Satellite image classification presents unique challenges distinct from traditional urban scene datasets, including significant class imbalance and the scarcity of comprehensive examples within single frames. While recent advancements in semantic segmentation and metric learning have shown promise in urban scene datasets, their direct applicability to satellite image classification remains uncertain. This paper introduces a novel approach, the Boundary Attention (BA) Loss , specifically designed to address these challenges in satellite imagery. BA emphasizes the significance of boundary regions within satellite imagery, aiming to mitigate information relation complexity by directing enhanced attention to minority classes and improving attention mechanisms along class boundaries. Through comprehensive experimental evaluation and comparison with existing methods, this paper demonstrates the effectiveness and adaptability of the BA method, paving the way for more accurate and robust satellite image classification systems. The proposed BA method offers a tailored solution that stands to significantly improve classification accuracy in the context of satellite image analysis.

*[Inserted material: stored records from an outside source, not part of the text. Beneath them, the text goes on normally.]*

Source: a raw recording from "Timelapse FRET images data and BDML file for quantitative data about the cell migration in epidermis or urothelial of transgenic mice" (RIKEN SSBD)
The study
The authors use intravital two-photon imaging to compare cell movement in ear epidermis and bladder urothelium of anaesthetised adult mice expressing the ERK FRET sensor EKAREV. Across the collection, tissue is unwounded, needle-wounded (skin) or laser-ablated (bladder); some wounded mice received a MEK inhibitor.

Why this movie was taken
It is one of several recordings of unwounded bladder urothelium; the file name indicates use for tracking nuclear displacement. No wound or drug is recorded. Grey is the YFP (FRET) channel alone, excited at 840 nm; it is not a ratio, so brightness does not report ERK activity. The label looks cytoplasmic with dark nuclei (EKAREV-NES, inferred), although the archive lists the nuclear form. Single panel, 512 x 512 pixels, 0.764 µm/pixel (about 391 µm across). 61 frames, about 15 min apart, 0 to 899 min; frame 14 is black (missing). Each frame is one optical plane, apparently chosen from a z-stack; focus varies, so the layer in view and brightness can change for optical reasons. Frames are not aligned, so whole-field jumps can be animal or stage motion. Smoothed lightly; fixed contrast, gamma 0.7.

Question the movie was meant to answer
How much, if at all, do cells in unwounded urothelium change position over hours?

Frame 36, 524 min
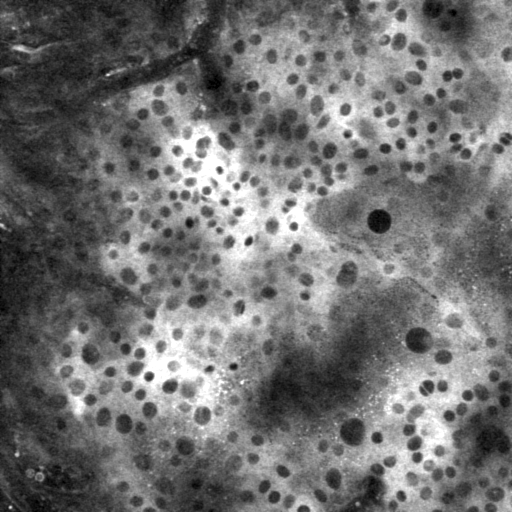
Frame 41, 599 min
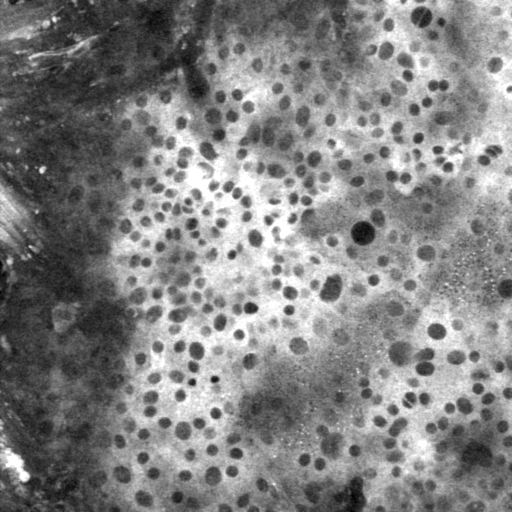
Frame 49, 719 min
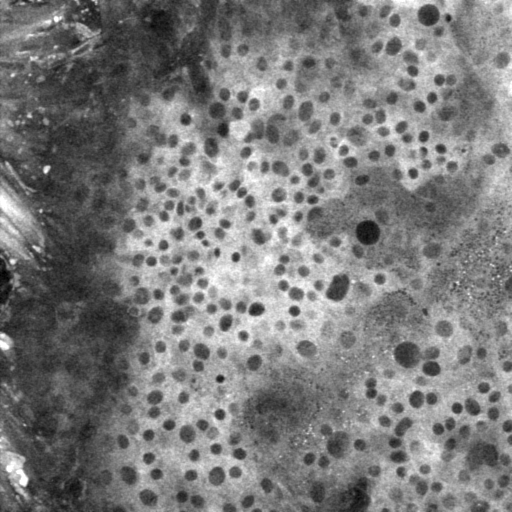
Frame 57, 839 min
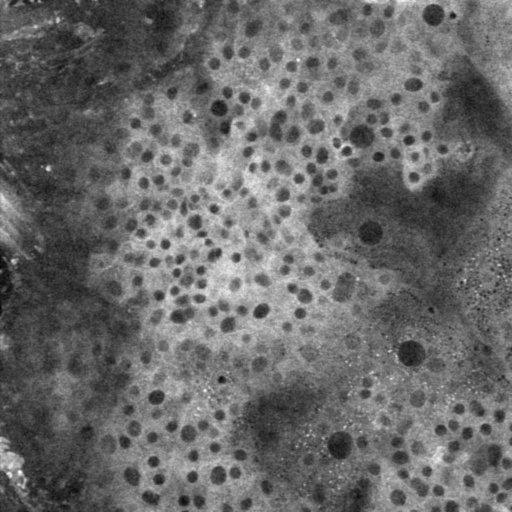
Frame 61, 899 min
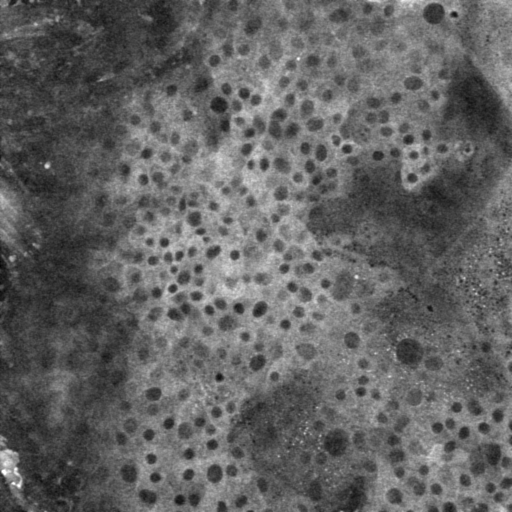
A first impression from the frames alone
Two neighbouring umbrella-cell nuclei lose sensor exclusion close together in time. The round nucleus is the most stable landmark in the movie, strikingly dark until about 839 min. At 869 and 899 min its dark disc is gone, although its cell outline remains. The second large nucleus is clear at 839 and no longer a dark disc at 899. My notes record sensor-filled discs with small dark dots, probably nucleoli, and the second change falling between 884 and 899. Ruptured nuclear envelopes, failed export of the NES sensor, or early death of superficial cells are possible (inference). Two losses close in space and time suggest a local cause such as phototoxicity, pressure or ischaemia, or coordinated shedding. The plane at 869 is clearly deeper, and the oval nucleus also looks paler at 839-899, so depth may exaggerate the effect.

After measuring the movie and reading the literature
Two bladder surface-cell nuclei suddenly fill with sensor
Near the end of a single 15-hour recording of a living mouse bladder, 2 of 37 large nuclei followed filled, each within 15 minutes and about half an hour apart, with a sensor protein that is normally kept out; why they did so was not tested.

No z-stack, DNA label, death label or later frames were available, so the cause is untested, and one movie was testable.

Umbrella cells line the bladder and have large nuclei. Here the ERK sensor sits in the cytoplasm, so each nucleus is a dark disc. The first reader said two discs vanish near the end. In the pixels, 2 of 37 large dark blobs do lose their darkness.

Nucleus A is dark at 854 min and filled at 869: its core triples, 0.081 to 0.263, while its cytoplasm hardly changes, 0.230 to 0.234. It then looks like a disc slightly brighter than its surroundings, with a few dark dots, perhaps nucleoli. Nucleus B, 74 µm away, is dark at 884 min and filled at 899, 0.115 to 0.263.

Each frame is one chosen plane, so focus is the main danger. Across frames 30-61, 22 other blob intervals show comparable jumps to 0.70-0.90, all in less well-matched pairs (0.82-0.94). In the 17 best-matched pairs, 732 nucleus-intervals, only A and B jump. A is filled in three frames and is the largest jump. B rests on one final frame and stays slightly below its cytoplasm, so it is less secure.

The best explanation is failure of the nuclear barrier or of export (inference, about 70%). Death or injury of the cell is a guess: no shrinkage or blebbing was seen. Cytoplasm around A held up between frames 57 and 60 but fell more than around other nuclei between 58 and 60, so some sensor loss remains possible. A's core crept up for about two hours beforehand, suggestive only. Mitosis is unlikely because outline and dots persist. Laser dose, anaesthesia, stretch and natural turnover were not separated.

The reader placed the nuclei in two neighbouring cells. Earlier, shallower frames show a companion large nucleus at B's relative position in the same dim area, with no bright border between in frames 22-25. One frame (7) is unhelpful, and late cytoplasm around B is 1.7 times brighter than around A. I give one binucleate cell about 55%. If true, the half-hour lag suggests each nucleus failed separately.

Three other urothelium movies carry a nuclear sensor and cannot test this. The record has no mention and the paper was not found. The nearest opened papers describe nuclear leakiness in apoptosis (PMC7184752) and ruptures in cultured cells (PMC4962089). What is left as new is a single sighting, in 2 nuclei, in living bladder: a new case of a known kind.

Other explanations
1. Focus or plane choice. A about 3%, B about 12%. For: each frame is one chosen plane; less matched pairs give jumps to 0.70-0.90; small dark granules also occur in umbrella cytoplasm, so B's dots could be granules above or below the nucleus. Against: planes 60 and 61 match (0.95), A is filled for three frames and brighter than its surroundings in 60-61.

2. Two different cells hit by a shared local insult (laser, pressure, ischaemia), about 40%. For: brighter late cytoplasm around B, small-nucleus cells between. Against: shared dim area in frames 22-25; C, D, E, G unaffected.

3. Export (CRM1/Ran/ATP) failure with an intact envelope, about 20%, within the best explanation. For: the sensor is presumably held out by its NES. Against: A fills in 15 min or less, and B is still dark 15-30 min later, which matters only if they share cytoplasm.

4. Transient non-lethal rupture, about 20%, same class. For: known in culture (PMC4962089). Against: no recovery of A in 30 min, too short to exclude.

5. Mitotic envelope breakdown, about 5%. For: fast filling. Against: disc outline and dots persist, no chromosome-like mass.

6. Sensor cleavage or expression change, under 5%: cleavage that removes the NES could let fragments in, but this is untested.

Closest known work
Nearest opened: PMC7184752 (passages), a review of nuclear envelope permeability in apoptosis, including early caspase-independent entry of 104 kDa protein and pore cleavage. Same: cytoplasmic protein entering the nucleus. Differs: no urothelium or binucleate cell in the passages read, and apoptosis is not shown here.

PMC4962089 (opened, passages): spontaneous interphase nuclear ruptures in cultured cells, non-lethal, mean recovery half-times of tens of minutes; 5-10% of wild-type HT-1080 cells rupture. Same: abrupt loss of compartmentation. Differs: culture, NLS reporter leaving, recovery seen.

PMC5112504 (opened, passages): intravital mouse bladder with EKAREV-NES/NLS. Same: tissue and sensor family. Differs: no filling in the passages read.

PMC9617480, PMC8928808, PMC8657813: abstracts only; nuclear rupture mainly in cultured cells.

Left as new: only that it happened to 2 large nuclei in a living, unwounded bladder, 30 min apart. The 10 searches are not exhaustive.

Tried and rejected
- Could projection, averaging or excerpting have produced it? No projection or averaging is recorded: each frame is one plane chosen from a z-stack, lightly smoothed. Smoothing of 0.7 px cannot fill discs about 23 px wide. Plane choice could imitate a loss, and does so in poorly matched pairs; unlikely for A, less firmly excluded for B.
- Equal loss in all umbrella nuclei: rejected (C, D, E, G dark).
- Small-blob extra hits, e.g. (176,273): shift with focus, not counted.
- Cytoplasmic sensor loss: not seen from frame 57 to 60, but possible from 58 to 60.
- Mirror event in the Figure1EF nuclear-sensor movie: looks like focus.
- Same-cell test along the A-B line: favourable in frames 22-25, not in frame 7, opposed by late cytoplasm brightness.
- Labels H and I in a check were not large dark nuclei and were dropped.

Non-Rigid Distortion Removal via Coordinate Based Image Representation

maging through turbulent refractive medium (e.g., hot air, in-homogeneous gas, fluid flow) is challenging, since the non-linear light transport through the medium (e.g. refraction and scattering) causes non-rigid distortions in perceived images. However, most computer vision algorithms rely on sharp and distortion-free images to achieve the expected performance. Removal of these non-rigid image distortions is therefore critical and beneficial for many vision applications, from segmentation to recognition. To resolve the distortion and blur introduced by air turbulence, conventional turbulence restoration methods leverage optical flow, regions fusion and blind deconvolution to recover images. One avenue that is underexplored for this problem is the use of coordinate based image representations. These methods represent images as the parameters of a neural network ,and they can be used to deform the image grid itself to account for turbulence. In this research, we aim to extend this idea to unseen images with meta learning that can remove both air and water distortions without much customization.

Related publications:

  1. Unsupervised Non-Rigid Image Distortion Removal via Grid Deformation, ICCV 2021

Adaptive LLM-based Tutor for Personalized Python Learning

Because of their varied backgrounds and skill levels, students in the field of programming education frequently confront a variety of difficulties. Personalized learning is typically not supported by traditional learning platforms, which reduces their efficacy. Our goal is to construct an intelligent tutor system based on LLMs that can solve problems and reason in order to provide students with tutor-like guidance. Additionally, we want to establish engaging interactions between students and tutors and during these exchanges, we would like to learn as much as possible about the tutors’ internal decision-making process. Furthermore, in order to deliver a more approachable and natural experience that is in line with the learner’s needs and the curriculum objectives, the system will need to recognize and monitor, as much as possible, the individual preferences and mental state of the learners.